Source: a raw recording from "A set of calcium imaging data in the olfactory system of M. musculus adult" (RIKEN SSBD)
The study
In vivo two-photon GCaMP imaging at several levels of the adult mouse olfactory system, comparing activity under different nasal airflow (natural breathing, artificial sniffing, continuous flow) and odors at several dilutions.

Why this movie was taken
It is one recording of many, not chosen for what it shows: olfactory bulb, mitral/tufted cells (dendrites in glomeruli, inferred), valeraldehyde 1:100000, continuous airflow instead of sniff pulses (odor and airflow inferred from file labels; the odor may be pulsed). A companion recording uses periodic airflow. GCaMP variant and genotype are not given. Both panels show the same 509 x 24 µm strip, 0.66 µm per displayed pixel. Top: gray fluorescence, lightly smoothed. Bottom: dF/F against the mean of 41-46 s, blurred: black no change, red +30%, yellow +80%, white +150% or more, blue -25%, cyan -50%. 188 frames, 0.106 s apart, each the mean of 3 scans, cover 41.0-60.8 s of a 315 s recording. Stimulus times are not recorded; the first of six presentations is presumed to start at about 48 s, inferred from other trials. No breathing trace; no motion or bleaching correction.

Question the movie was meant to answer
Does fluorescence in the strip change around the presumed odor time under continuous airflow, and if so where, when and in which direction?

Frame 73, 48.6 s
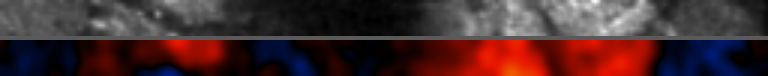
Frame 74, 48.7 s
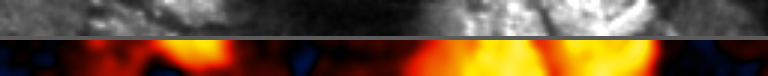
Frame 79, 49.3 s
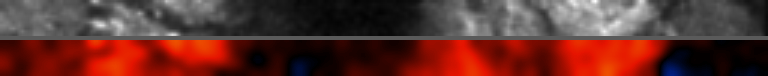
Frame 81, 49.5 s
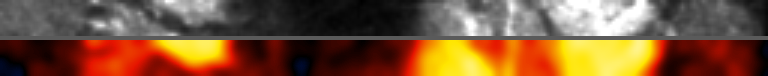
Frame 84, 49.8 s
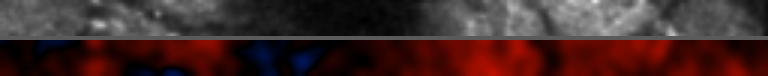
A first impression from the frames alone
Two shared calcium bursts about 0.6 s apart, with no third, under nominally continuous airflow. Seen: four domains, with tufts more than 250 µm apart, rise together at 48.6 s, peak at 48.8-48.9 s, largely fall, peak again near 49.5 s and clear by 49.9 s. No third burst follows and no shared rhythm is evident before. Known: sniffing normally paces the bulb, so steady flow might be expected to give a sustained or smoothly adapting response. Inference: the doublet could come from pulsed delivery or a flow fluctuation that appears only during odor, or from an odor-triggered network cycle (external tufted cell bursting cut off by periglomerular GABA) that stops after two cycles. The companion recording's similar spacing favours a shared delivery feature, or a circuit time constant that happens to match the sniff period.

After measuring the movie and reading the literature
Paired odor bursts under steady airflow: probably pulsed odor
In one odor presentation with nominally steady air through the nose, four patches of a mouse's smell centre flashed twice about 0.6 seconds apart, much as they do with artificial sniffs, most likely because the odor itself came in two pulses rather than because the brain made a rhythm.

Untested first: no valve, airflow or odor-detector trace exists here, and only one of six presentations under continuous airflow can be seen. The cause is therefore inferred.

What is seen. At the presumed odor time, mitral/tufted dendrites in 4 of 4 named domains brighten twice. First bursts centre within about 12 ms of one another near 48.88 s. Second bursts follow after 0.605-0.618 s in 3 of 4 domains and 0.695 s in the fourth. Signals regain baseline by 49.9 s, undershoot, and no domain then exceeds +17% after 50.5 s. The doublet meets a peak-and-dip criterion in 25 of 48 columns of the strip, with either display scaling. Motion, repeated frames and clipping do not explain it, and averaging three scans cannot plausibly make it.

The companion movie with artificial sniffs shows the same doublet in 4 of 4 domains. Sniffing there continues at 0.598 s, but large bursts stop after two. Shifted by 0.25-0.30 s, its time courses correlate with those under continuous airflow at 0.96-0.98. It is not a perfect copy: its burst intervals are slightly shorter, and fewer columns meet the dip criterion.

Was the air pulsing? A far-left domain follows each artificial sniff but shows no such component during the continuous doublet. Injecting scaled copies of its sniff response shows that half-size modulation would be found in 138 of 138 windows and 0.3-size in 129, but 0.2-size in only 87. Sniff-sized airflow pulses are unlikely; small ones are not excluded.

What is inferred. The match with the apparatus period in 3 of 4 domains, the same count of two, and the absence of any rhythm outside odor favour odor delivered in two pulses within steady flow, at about 78%. A circuit cycle under a single steady pulse keeps about 8%: it would have to match an arbitrary setting and stop after the same two cycles. The fourth domain's late second burst speaks against purely shared timing, though that burst is also weak with sniffs, so adaptation may suffice. The first reader's delivery reading is favoured, its circuit reading not supported but not excluded.

Literature. The nearest paper opened shows mitral/tufted cells following odor pulses at 2 and 20 Hz with flow kept constant. In rats, continuous odorless airflow induced no slow bulb rhythm. The probable source, Iwata et al. 2017, was seen only as a citation and not read. What remains new is at most one domain's 80 ms delay in one event. A photoionization trace or the valve log would settle the cause.

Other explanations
(a) Airflow fluctuation during odor, or residual sniff pulses: about 9%. Against: no 0.6 s component in the airflow-following domain. For: modulation under about 0.2-0.25 of the sniff response would be missed, steady flow might desensitize that domain, and it shows a slow rise of 0.15-0.19 without two peaks. (b) Odor-triggered circuit cycle under one steady pulse: about 8%. For: Rmid's interval differs from the others and bursts are followed by an undershoot. Against: 3 of 4 domains match a period set by the apparatus; two cycles only, as with sniffing; no rhythm outside odor. The undershoot appears with sniffing too, so it does not discriminate. (c) The animal's own breathing: about 3%; no shared rhythm outside odor. (d) Mislabelled file: about 1%; the airflow rhythm is absent. (e) Motion, averaging or display artefact: under 1%; see tried_and_rejected.

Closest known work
Nearest: PMC9145232 (passages opened): mouse M/T cells follow odor pulses at 2 Hz and 20 Hz with flow held constant by blank valves, and couple more to pulsed than to constant odor in a substantial part of the recorded cells. Same principle if the odor here was pulsed; differs in using electrophysiology and natural breathing. Others, passages opened: PMC3027679: continuous deodorized nasal airflow in anesthetized rats induced no slow field-potential rhythm in 27 trials; agrees with the missing baseline rhythm, but is odorless, in rat, and by electrode. PMC8127944: GCaMP6f signals of M/T dendrites in glomeruli follow plume concentration in awake mice. PMC13330860: sniff-elicited theta in the human bulb organizes odor responses; nearest to the circuit reading, but sniff-initiated, human, field potentials. PMC12506969: cites Iwata et al. for glomerulus-specific airflow-driven oscillation. Left as new: nothing firm; only one domain's 80 ms late second burst, in one event.

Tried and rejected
Shift and repeated-frame check (script stopped on an error, rest rerun as): no motion cause. Clipping at most 4%: can flatten peaks, cannot create a dip. Averaging and display: each frame averages 3 scans and the strip is 24 µm deep; the doublet spans about 12 frames with smooth flanks and stays within sharp domain borders, and 25 of 48 columns show it with or without gamma inversion, so averaging or contrast did not make it; aliasing of a fast rhythm is unlikely by reasoning, not tested on raw 28 Hz scans. Excerpting: showing one of six presentations and 20 of 315 s hides repeatability. Spectral search: no 1.67 Hz rhythm; some peaks near 1 Hz slightly pass a shuffle threshold, differ between regions, and the null ignores autocorrelation, so they are not interpreted. Deconvolution with assumed decay times: two separate drive events, but cannot separate pulsed odor from circuit. Results against my reading: Rmid interval 0.695 s; second/first ratio across 29 columns correlates only 0.61 between movies; the column dip criterion is met by 19 of 48 columns in the periodic movie against 25 here, so the periodic doublet is not a perfect copy; airflow test weak below 0.25; intervals here are slightly longer than the periodic burst intervals, 0.57-0.60 s. Spline intervals of 0.42 and 0.76 s are coarse and were replaced by fits for Rmid; the left neighbour was not refitted. Searches ran out, so absence of a printed circuit account is not established.
══════════
- **TASK BRIEF**: All of the data gets printed again exactly; the pictures do not.

- **OUTPUT BELOW**:
Source: a raw recording from "A set of calcium imaging data in the olfactory system of M. musculus adult" (RIKEN SSBD)
The study
In vivo two-photon GCaMP imaging at several levels of the adult mouse olfactory system, comparing activity under different nasal airflow (natural breathing, artificial sniffing, continuous flow) and odors at several dilutions.

Why this movie was taken
It is one recording of many, not chosen for what it shows: olfactory bulb, mitral/tufted cells (dendrites in glomeruli, inferred), valeraldehyde 1:100000, continuous airflow instead of sniff pulses (odor and airflow inferred from file labels; the odor may be pulsed). A companion recording uses periodic airflow. GCaMP variant and genotype are not given. Both panels show the same 509 x 24 µm strip, 0.66 µm per displayed pixel. Top: gray fluorescence, lightly smoothed. Bottom: dF/F against the mean of 41-46 s, blurred: black no change, red +30%, yellow +80%, white +150% or more, blue -25%, cyan -50%. 188 frames, 0.106 s apart, each the mean of 3 scans, cover 41.0-60.8 s of a 315 s recording. Stimulus times are not recorded; the first of six presentations is presumed to start at about 48 s, inferred from other trials. No breathing trace; no motion or bleaching correction.

Question the movie was meant to answer
Does fluorescence in the strip change around the presumed odor time under continuous airflow, and if so where, when and in which direction?

Frame 73, 48.6 s
Frame 74, 48.7 s
Frame 79, 49.3 s
Frame 81, 49.5 s
Frame 84, 49.8 s
A first impression from the frames alone
Two shared calcium bursts about 0.6 s apart, with no third, under nominally continuous airflow. Seen: four domains, with tufts more than 250 µm apart, rise together at 48.6 s, peak at 48.8-48.9 s, largely fall, peak again near 49.5 s and clear by 49.9 s. No third burst follows and no shared rhythm is evident before. Known: sniffing normally paces the bulb, so steady flow might be expected to give a sustained or smoothly adapting response. Inference: the doublet could come from pulsed delivery or a flow fluctuation that appears only during odor, or from an odor-triggered network cycle (external tufted cell bursting cut off by periglomerular GABA) that stops after two cycles. The companion recording's similar spacing favours a shared delivery feature, or a circuit time constant that happens to match the sniff period.

After measuring the movie and reading the literature
Paired odor bursts under steady airflow: probably pulsed odor
In one odor presentation with nominally steady air through the nose, four patches of a mouse's smell centre flashed twice about 0.6 seconds apart, much as they do with artificial sniffs, most likely because the odor itself came in two pulses rather than because the brain made a rhythm.

Untested first: no valve, airflow or odor-detector trace exists here, and only one of six presentations under continuous airflow can be seen. The cause is therefore inferred.

What is seen. At the presumed odor time, mitral/tufted dendrites in 4 of 4 named domains brighten twice. First bursts centre within about 12 ms of one another near 48.88 s. Second bursts follow after 0.605-0.618 s in 3 of 4 domains and 0.695 s in the fourth. Signals regain baseline by 49.9 s, undershoot, and no domain then exceeds +17% after 50.5 s. The doublet meets a peak-and-dip criterion in 25 of 48 columns of the strip, with either display scaling. Motion, repeated frames and clipping do not explain it, and averaging three scans cannot plausibly make it.

The companion movie with artificial sniffs shows the same doublet in 4 of 4 domains. Sniffing there continues at 0.598 s, but large bursts stop after two. Shifted by 0.25-0.30 s, its time courses correlate with those under continuous airflow at 0.96-0.98. It is not a perfect copy: its burst intervals are slightly shorter, and fewer columns meet the dip criterion.

Was the air pulsing? A far-left domain follows each artificial sniff but shows no such component during the continuous doublet. Injecting scaled copies of its sniff response shows that half-size modulation would be found in 138 of 138 windows and 0.3-size in 129, but 0.2-size in only 87. Sniff-sized airflow pulses are unlikely; small ones are not excluded.

What is inferred. The match with the apparatus period in 3 of 4 domains, the same count of two, and the absence of any rhythm outside odor favour odor delivered in two pulses within steady flow, at about 78%. A circuit cycle under a single steady pulse keeps about 8%: it would have to match an arbitrary setting and stop after the same two cycles. The fourth domain's late second burst speaks against purely shared timing, though that burst is also weak with sniffs, so adaptation may suffice. The first reader's delivery reading is favoured, its circuit reading not supported but not excluded.

Literature. The nearest paper opened shows mitral/tufted cells following odor pulses at 2 and 20 Hz with flow kept constant. In rats, continuous odorless airflow induced no slow bulb rhythm. The probable source, Iwata et al. 2017, was seen only as a citation and not read. What remains new is at most one domain's 80 ms delay in one event. A photoionization trace or the valve log would settle the cause.

Other explanations
(a) Airflow fluctuation during odor, or residual sniff pulses: about 9%. Against: no 0.6 s component in the airflow-following domain. For: modulation under about 0.2-0.25 of the sniff response would be missed, steady flow might desensitize that domain, and it shows a slow rise of 0.15-0.19 without two peaks. (b) Odor-triggered circuit cycle under one steady pulse: about 8%. For: Rmid's interval differs from the others and bursts are followed by an undershoot. Against: 3 of 4 domains match a period set by the apparatus; two cycles only, as with sniffing; no rhythm outside odor. The undershoot appears with sniffing too, so it does not discriminate. (c) The animal's own breathing: about 3%; no shared rhythm outside odor. (d) Mislabelled file: about 1%; the airflow rhythm is absent. (e) Motion, averaging or display artefact: under 1%; see tried_and_rejected.

Closest known work
Nearest: PMC9145232 (passages opened): mouse M/T cells follow odor pulses at 2 Hz and 20 Hz with flow held constant by blank valves, and couple more to pulsed than to constant odor in a substantial part of the recorded cells. Same principle if the odor here was pulsed; differs in using electrophysiology and natural breathing. Others, passages opened: PMC3027679: continuous deodorized nasal airflow in anesthetized rats induced no slow field-potential rhythm in 27 trials; agrees with the missing baseline rhythm, but is odorless, in rat, and by electrode. PMC8127944: GCaMP6f signals of M/T dendrites in glomeruli follow plume concentration in awake mice. PMC13330860: sniff-elicited theta in the human bulb organizes odor responses; nearest to the circuit reading, but sniff-initiated, human, field potentials. PMC12506969: cites Iwata et al. for glomerulus-specific airflow-driven oscillation. Left as new: nothing firm; only one domain's 80 ms late second burst, in one event.

Tried and rejected
Shift and repeated-frame check (script stopped on an error, rest rerun as): no motion cause. Clipping at most 4%: can flatten peaks, cannot create a dip. Averaging and display: each frame averages 3 scans and the strip is 24 µm deep; the doublet spans about 12 frames with smooth flanks and stays within sharp domain borders, and 25 of 48 columns show it with or without gamma inversion, so averaging or contrast did not make it; aliasing of a fast rhythm is unlikely by reasoning, not tested on raw 28 Hz scans. Excerpting: showing one of six presentations and 20 of 315 s hides repeatability. Spectral search: no 1.67 Hz rhythm; some peaks near 1 Hz slightly pass a shuffle threshold, differ between regions, and the null ignores autocorrelation, so they are not interpreted. Deconvolution with assumed decay times: two separate drive events, but cannot separate pulsed odor from circuit. Results against my reading: Rmid interval 0.695 s; second/first ratio across 29 columns correlates only 0.61 between movies; the column dip criterion is met by 19 of 48 columns in the periodic movie against 25 here, so the periodic doublet is not a perfect copy; airflow test weak below 0.25; intervals here are slightly longer than the periodic burst intervals, 0.57-0.60 s. Spline intervals of 0.42 and 0.76 s are coarse and were replaced by fits for Rmid; the left neighbour was not refitted. Searches ran out, so absence of a printed circuit account is not established.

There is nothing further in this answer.